Check each line of the records below for the word "aggregates" and copy those where it appears.
<<<<
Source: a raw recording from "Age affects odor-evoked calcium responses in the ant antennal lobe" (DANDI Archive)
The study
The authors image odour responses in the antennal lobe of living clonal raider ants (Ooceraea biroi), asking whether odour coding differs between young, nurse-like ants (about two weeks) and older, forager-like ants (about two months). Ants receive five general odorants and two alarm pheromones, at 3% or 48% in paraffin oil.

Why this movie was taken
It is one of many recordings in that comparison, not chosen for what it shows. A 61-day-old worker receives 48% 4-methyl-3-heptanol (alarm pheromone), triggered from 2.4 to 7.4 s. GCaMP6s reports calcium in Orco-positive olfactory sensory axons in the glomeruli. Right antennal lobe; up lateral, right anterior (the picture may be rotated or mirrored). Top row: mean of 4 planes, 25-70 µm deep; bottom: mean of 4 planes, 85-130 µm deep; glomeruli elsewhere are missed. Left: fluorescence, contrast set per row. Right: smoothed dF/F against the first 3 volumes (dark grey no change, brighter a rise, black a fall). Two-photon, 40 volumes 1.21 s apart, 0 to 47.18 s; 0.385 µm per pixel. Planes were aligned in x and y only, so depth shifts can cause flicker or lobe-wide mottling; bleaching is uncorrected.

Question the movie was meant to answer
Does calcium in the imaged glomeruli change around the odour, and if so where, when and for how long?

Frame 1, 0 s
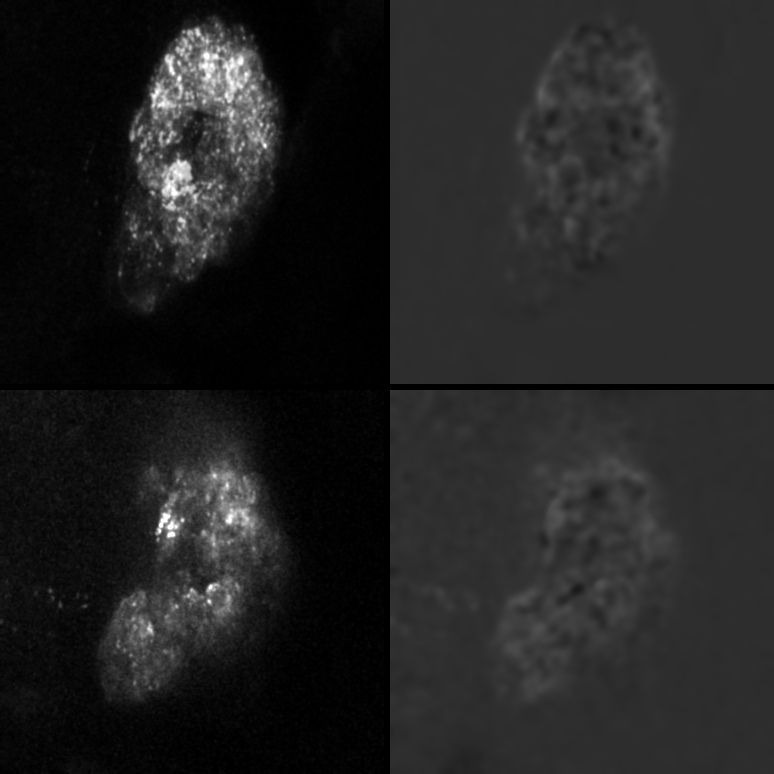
The tissue is the right antennal lobe of a 61-day-old, forager-age worker, where olfactory sensory axons from the antenna end in glomeruli. In insects generally, neurons expressing the same odorant receptor, paired with the co-receptor Orco, converge on the same glomerulus, so an odour's identity becomes a spatial pattern of active glomeruli. Odour binding opens the receptor–Orco channel on the antenna, spikes travel down the axons, and calcium enters the terminals, driving transmitter release onto projection neurons and local neurons. GCaMP6s sits in the sensory axons alone, so the signal reports input to the lobe rather than its output. The test is which terminals 4-methyl-3-heptanol, an alarm pheromone, recruits, and for how long.

The lobe is now at rest, before the odour trigger. Axon terminals fill it with punctate fluorescence around a dimmer core in the shallow planes, probably neuropil with few sensory endings. One compact patch medial to that core and a cluster at the posterior edge of the deep planes stand out, but resting brightness may reflect reporter level or axon density as much as calcium. The change map shows only fine mottling, with no glomerulus-shaped rise, so no response is yet under way.

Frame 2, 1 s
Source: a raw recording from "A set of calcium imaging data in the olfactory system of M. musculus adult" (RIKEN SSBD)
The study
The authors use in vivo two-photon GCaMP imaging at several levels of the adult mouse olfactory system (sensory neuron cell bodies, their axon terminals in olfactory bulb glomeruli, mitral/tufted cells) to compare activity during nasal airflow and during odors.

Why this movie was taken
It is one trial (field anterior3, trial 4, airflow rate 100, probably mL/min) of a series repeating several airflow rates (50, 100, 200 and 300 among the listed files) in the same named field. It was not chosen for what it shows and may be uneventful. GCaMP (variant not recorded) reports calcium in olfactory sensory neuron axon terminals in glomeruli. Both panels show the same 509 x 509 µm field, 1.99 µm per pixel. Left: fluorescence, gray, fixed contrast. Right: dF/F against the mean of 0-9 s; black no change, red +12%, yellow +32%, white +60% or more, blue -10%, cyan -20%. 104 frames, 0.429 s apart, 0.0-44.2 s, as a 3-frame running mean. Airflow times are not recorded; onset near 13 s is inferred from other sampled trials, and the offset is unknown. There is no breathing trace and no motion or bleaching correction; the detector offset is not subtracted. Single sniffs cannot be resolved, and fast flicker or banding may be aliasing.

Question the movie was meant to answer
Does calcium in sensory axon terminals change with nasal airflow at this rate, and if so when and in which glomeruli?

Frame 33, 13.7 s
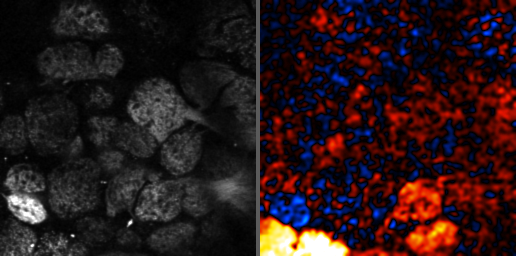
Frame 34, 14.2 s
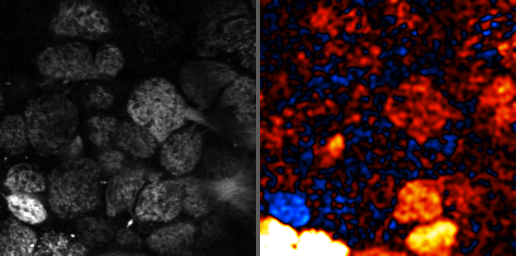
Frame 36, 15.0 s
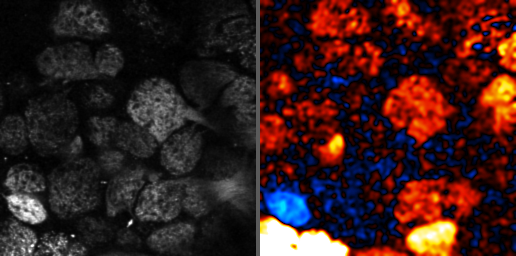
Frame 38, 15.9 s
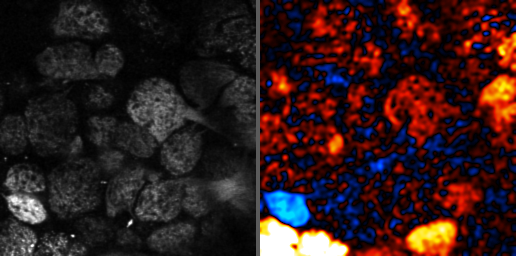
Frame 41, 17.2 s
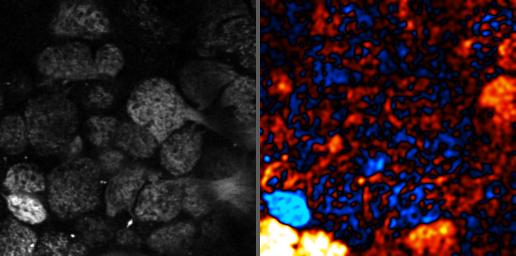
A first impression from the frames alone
Sensory axons of the brightest glomerulus lose calcium during the stimulus, without adapting. Frames: the whole interior falls, within its border, when neighbours rise (clear by 13.7 s). By the notes' raw readings it deepens to about -25% by 23.2 s, although most excitation has faded by 17.2 s, then turns upward near 23.6 s and is near baseline by 36.5 s. The dim glomerulus directly above barely changes, which argues against a broad focus change. The notes report the same suppressed glomerulus in other trials, deeper at higher rates. Established: GABA-B inhibition of these terminals is thought to be largely intraglomerular, so spread from the active neighbours is a poor fit. Inference: this receptor group may fire tonically at rest, perhaps to an ambient odor, and air dilution or flushing may silence it; local presynaptic inhibition or dopamine is the alternative. High resting fluorescence fits tonic calcium but does not prove it, because expression or axon density could also raise it.

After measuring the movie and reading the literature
Airflow dims one bright smell-input cluster
In all six recordings examined of one view of a mouse's smell centre, the brightest resting cluster of smell-nerve endings dimmed by about a fifth to two fifths during what is thought to be the nasal airflow, while some other clusters brightened, and then it recovered.

The cause is untested: there is no red reference, z-stack, cell-body recording, drug or no-airflow trial. What can be stated concerns one glomerulus, in one field, in 6 of 6 trials.

This glomerulus is much brighter at rest than the others. When nasal airflow apparently starts near 13.3 s, several glomeruli gain calcium signal, and this one loses it: -19% by 15-17 s, -30% at 23.2 s, and near baseline by 32-36 s. Core, rim and quadrants fall together. Shift correction does not alter the value, and the texture match to baseline does not return when brightness does, so the dimming does not follow a plane change. Imposed blur or lateral shift changes it by at most 2.3%. Display processing could alter the depth by a few points, not create the fall.

Depth is -22% at rate 50, -26 to -28% in three trials at 100, -31% at 200 and -40% at 300. With one trial at three of these rates, grading is suggestive. It is the only region that falls in every trial. 

The original reading needs one correction. Excitation has not all gone by 17 s; the lower-left glomerulus stays strongly active until about 23 s, then decays as the bright glomerulus recovers. The turning point is probably airflow offset.

The simplest biology is a sensory neuron type with raised tonic calcium that the stimulus turns down. Sensory-driven, glomerulus-specific basal activity is documented in awake mice (PMC13116878), and negative odor responses of mouse sensory terminals are documented (PMC7335155). Flow could act on the neurons, flush away an ambient odor, or carry an inhibitory trace odor; all would look the same. 

Inhibition of the terminals by excited neighbours is a serious rival. An on-off input predicts left-out trials somewhat better overall than a delayed copy of the lower-left response (R2 0.89 against 0.84), but the copy does better in the 50 and 300 trials. The glomerulus above dips 5-7% in three of four low-rate trials, yet rises 16-18% at 200-300. If the other neighbours have little tonic calcium, inhibition would leave no trace there.

The observation is solid; tonic calcium is likely; the flushing idea is only partly supported. The probable source paper (Iwata et al. 2017) could not be opened, so it may already show negative airflow responses. What is left as new against the papers opened is the repeatable, stimulus-locked fall in sensory terminals with airflow. Decisive tests: image cell bodies of this receptor type, block GABA-B and D2 over the bulb, and compare purified with room air.

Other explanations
1. Presynaptic inhibition (GABA-B or dopamine D2) from the excited lower-left pair or the wider network, about 33%. For: adjacent; a low-passed copy of lower-left excitation with one gain explains 87% of variance across rates, 92% with a gain per rate; it beats the on-off input in the left-out 50 and 300 trials. The glomerulus above also dips 5-7% in 3 of 4 trials at rates 50-100. D2 inhibition of olfactory nerve terminals is established. Against: the one above rises 16-18% at 200-300, when this one falls most, and the right one changes little; low tonic calcium could hide inhibition there. PMC7335155 calls GABA-B inhibition of these terminals largely intraglomerular. 
2. Focus or lateral motion, about 5%: shift correction, texture not following the dimming, neighbours and recovery argue against; no z-stack. 
3. Blood absorption, pH or another non-calcium change, about 5%: -40% in one glomerulus while others rise is a poor fit; no red reference. 
4. Bleaching, display saturation or processing, under 2%: full recovery; saturated pixels removed; black level changes depth by only 2-3 points. 
5. Smaller dips elsewhere (g200 -5 to -11%, dim110 -5 to -10% at rates 50-100) may be undershoot or weaker forms of the same effect; they reverse at 200-300.

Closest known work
Nearest opened: PMC13116878 (2026, passages): awake-mouse glomeruli have stable, unequal basal calcium sustained by spontaneous and airflow-driven sensory firing and cholinergic input; nostril plugging lowers it; clean air at 300 mL/min has no group effect, though some glomeruli rise or fall slightly during the air/odor manipulations. Left as new: a stimulus-locked, repeatable fall in sensory terminals of one glomerulus, deeper at higher flow. 
PMC7335155 (2020, passages): inhibitory responses were easier to detect in glomeruli than in sensory cell bodies. Same: negative responses in mouse sensory terminals. Differs: odor, not airflow. 
Inagaki et al. 2020, 'Widespread inhibition, antagonism, and synergy in mouse olfactory sensory neurons in vivo': seen as a reference, not opened; likely the strongest precedent for odor inhibition. 
PMC6597857 (passages): clean-air inhalation suppresses some tufted and mitral cells; other cell types. 
PMC7304284 (passages): D2 presynaptic inhibition. PMC1282456, PMC2695638 and PMC7443284 could not be opened.

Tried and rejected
Drift, blur and lateral shift, clipping and black level, bleaching (recovery), focus change tracking the dimming. Other consistently suppressed glomeruli: none. On-off versus neighbour-driven model: favours on-off overall, but not in the 50 and 300 trials, so not decisive. Onset latency (detected 13.7-14.6 s against 13.3 s for excitation in most trials, with false early crossings at 11.6 and 12.4 s) depends on noise and a 3-frame mean and was not used.

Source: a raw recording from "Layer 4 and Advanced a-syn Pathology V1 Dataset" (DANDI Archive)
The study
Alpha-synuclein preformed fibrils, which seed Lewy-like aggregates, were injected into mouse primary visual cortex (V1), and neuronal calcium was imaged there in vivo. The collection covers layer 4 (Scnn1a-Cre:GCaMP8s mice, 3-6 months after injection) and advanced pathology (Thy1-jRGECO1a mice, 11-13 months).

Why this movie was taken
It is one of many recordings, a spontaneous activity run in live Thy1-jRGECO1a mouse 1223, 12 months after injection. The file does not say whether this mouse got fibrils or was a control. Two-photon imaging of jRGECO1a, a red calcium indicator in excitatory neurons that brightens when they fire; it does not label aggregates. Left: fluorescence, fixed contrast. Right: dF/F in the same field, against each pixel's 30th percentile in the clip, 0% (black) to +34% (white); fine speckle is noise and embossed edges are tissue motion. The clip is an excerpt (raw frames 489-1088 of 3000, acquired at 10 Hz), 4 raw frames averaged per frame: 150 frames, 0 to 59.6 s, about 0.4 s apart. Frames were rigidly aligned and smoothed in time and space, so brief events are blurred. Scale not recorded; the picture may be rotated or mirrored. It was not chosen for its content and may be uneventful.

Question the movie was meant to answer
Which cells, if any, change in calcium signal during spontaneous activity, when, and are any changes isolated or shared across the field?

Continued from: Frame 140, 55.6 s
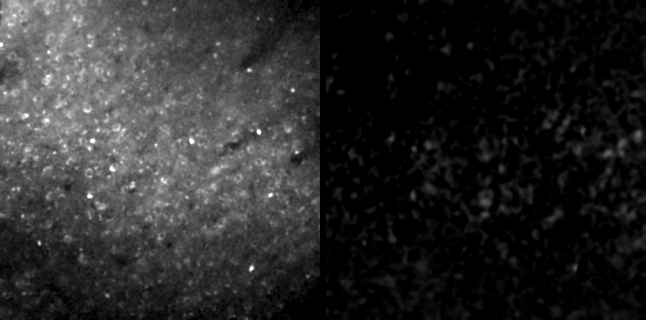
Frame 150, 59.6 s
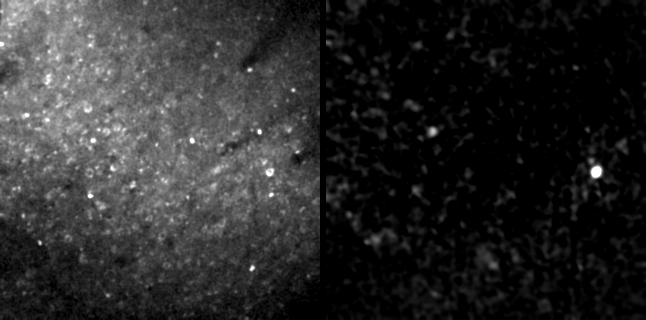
The circuit runs through two more weak population rises and ends with one neuron bursting strongly as the second subsides. Neuropil calcium is raised across most of the field at 56.4 and 56.8 s, when a central neuron stays strong, a vessel-side cell dims and another, nearer the centre, strengthens. By 57.6 s these are lost and the neuropil is near baseline, while a neuron at the dense-half edge remains raised, outlasting the shared drive.

Neuropil then lifts slightly, mostly on the side away from the vessels, by 58.4 s, with few active somata. Below the vessel streak, a neuron begins to fire at 58.8 s, during this lift, then nearly doubles its raw fluorescence at 59.2 to 59.6 s as the neuropil falls. Its ring-shaped soma now stands out, supporting real, probably sustained firing. A dense-half neuron brightens more weakly as neuropil falls.

Over the minute, activity is both shared and isolated: field-wide population rises recruit changing neurons, probably under common drive, while the strongest single-cell bursts can start before a rise, outlast it or fall in a lull. Focal shifts exaggerate some swings but explain only a minor part of most. Whether alpha-synuclein pathology shapes this cannot be judged here.

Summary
Excitatory V1 neurons admit calcium when they spike; jRGECO1a reports it, while neuropil pools calcium from many dendrites and axons. Without an imposed stimulus, this network alternated between population rises and lulls. Neuropil crested near 2.4, 5.2, 8.0, 10.8, 14.8, 16.4, 20.0, 23.6, 26.4, 28.0, 30.0, 32.0, 37.2, 40.0, 45.6, 47.6 and 56.4 s, with weaker later crests. Within each rise, neurons joined and left in sequence, most for a second or two, so common drive probably raised firing probability while each cell's inputs set its timing. Rises were largely field-wide with some local bias: the vessel side at 10.0 s, the dense half near 30.0 s. Lulls were deepest at 18.8, 27.2 and 36.0 s. Single neurons burst ahead of a rise (22.8 s), in a lull (38.8 s) or beyond a rise (28.8, 50.4 and 59.6 s). Local groups also fired together, at 31.6 and 38.0 s. Focus clearly worsened near 9.2 s and from 51 to 53 s, but persistently bright structures changed contrast only about a fifth as much as the neuropil overall, so focal shifts explain a minor part of most swings.

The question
Largely answered for this clip. Scattered neurons across the field change calcium, and their activity is both isolated and shared. Isolated firing is clearest at 22.8 s, before the neuropil lifts, and at 38.8 s, in a lull: one soma brightens by half or more in raw fluorescence, which a field-wide focal shift would not produce. The bursts at 28.8, 50.4 and 59.6 s also stand alone, but each began during a shared rise. Shared events are supported because neuropil in all parts of the field fluctuates together (correlations about 0.8 to 0.9), while focus changes little in most of them. At 31.6 s several neurons, including an adjacent vessel-side pair, join such a rise. Several doubtful spots over bright structures proved to be punctate or adjoining somata that brighten; a few remain uncertain. Spike timing is blurred, and unknown treatment prevents any conclusion about alpha-synuclein.

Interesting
1. Some neurons apparently join the population at one time and fire alone at another. One vessel-side cell bursts with its neighbour at 31.6 s and nearly alone at 59.6 s; an edge cell joins the rises at 7.6 and 28.0 s but bursts in a lull at 38.8 s. Population coupling may be flexible. I am moderately sure these are the same cells; tracking them through all 3000 frames against shuffled activity would test it.

2. Rises recur irregularly, typically about 2 to 4 s apart, possibly reflecting fluctuating arousal or cortical up-and-down states. Similar swings appear in another run of this mouse and in a second mouse, again with little change in the bright structures, so a purely optical cause is unlikely; in mouse V1, shared neuropil fluctuations depend on brain state (PMC5519560). Which state drives them is unknown. Pupil, locomotion and local field recordings, with a calcium-independent reference channel, would help.

3. Compact bright structures persist in every frame shown, some within or against somata that fire. They may be lysosomal indicator, as jRGECO1a puncta co-localise with LAMP-1 in V1 neurons (PMC4846379), or lipofuscin, perhaps reflecting age or proteostatic stress. Their persistence is certain, their identity here a guess. Spectral imaging, LAMP1 and phospho-synuclein staining, and uninjected age-matched controls would help.
>>>>
◆ **WRITTEN SOLUTION**:
Alpha-synuclein preformed fibrils, which seed Lewy-like aggregates, were injected into mouse primary visual cortex (V1), and neuronal calcium was imaged there in vivo. The collection covers layer 4 (Scnn1a-Cre:GCaMP8s mice, 3-6 months after injection) and advanced pathology (Thy1-jRGECO1a mice, 11-13 months).
It is one of many recordings, a spontaneous activity run in live Thy1-jRGECO1a mouse 1223, 12 months after injection. The file does not say whether this mouse got fibrils or was a control. Two-photon imaging of jRGECO1a, a red calcium indicator in excitatory neurons that brightens when they fire; it does not label aggregates. Left: fluorescence, fixed contrast. Right: dF/F in the same field, against each pixel's 30th percentile in the clip, 0% (black) to +34% (white); fine speckle is noise and embossed edges are tissue motion. The clip is an excerpt (raw frames 489-1088 of 3000, acquired at 10 Hz), 4 raw frames averaged per frame: 150 frames, 0 to 59.6 s, about 0.4 s apart. Frames were rigidly aligned and smoothed in time and space, so brief events are blurred. Scale not recorded; the picture may be rotated or mirrored. It was not chosen for its content and may be uneventful.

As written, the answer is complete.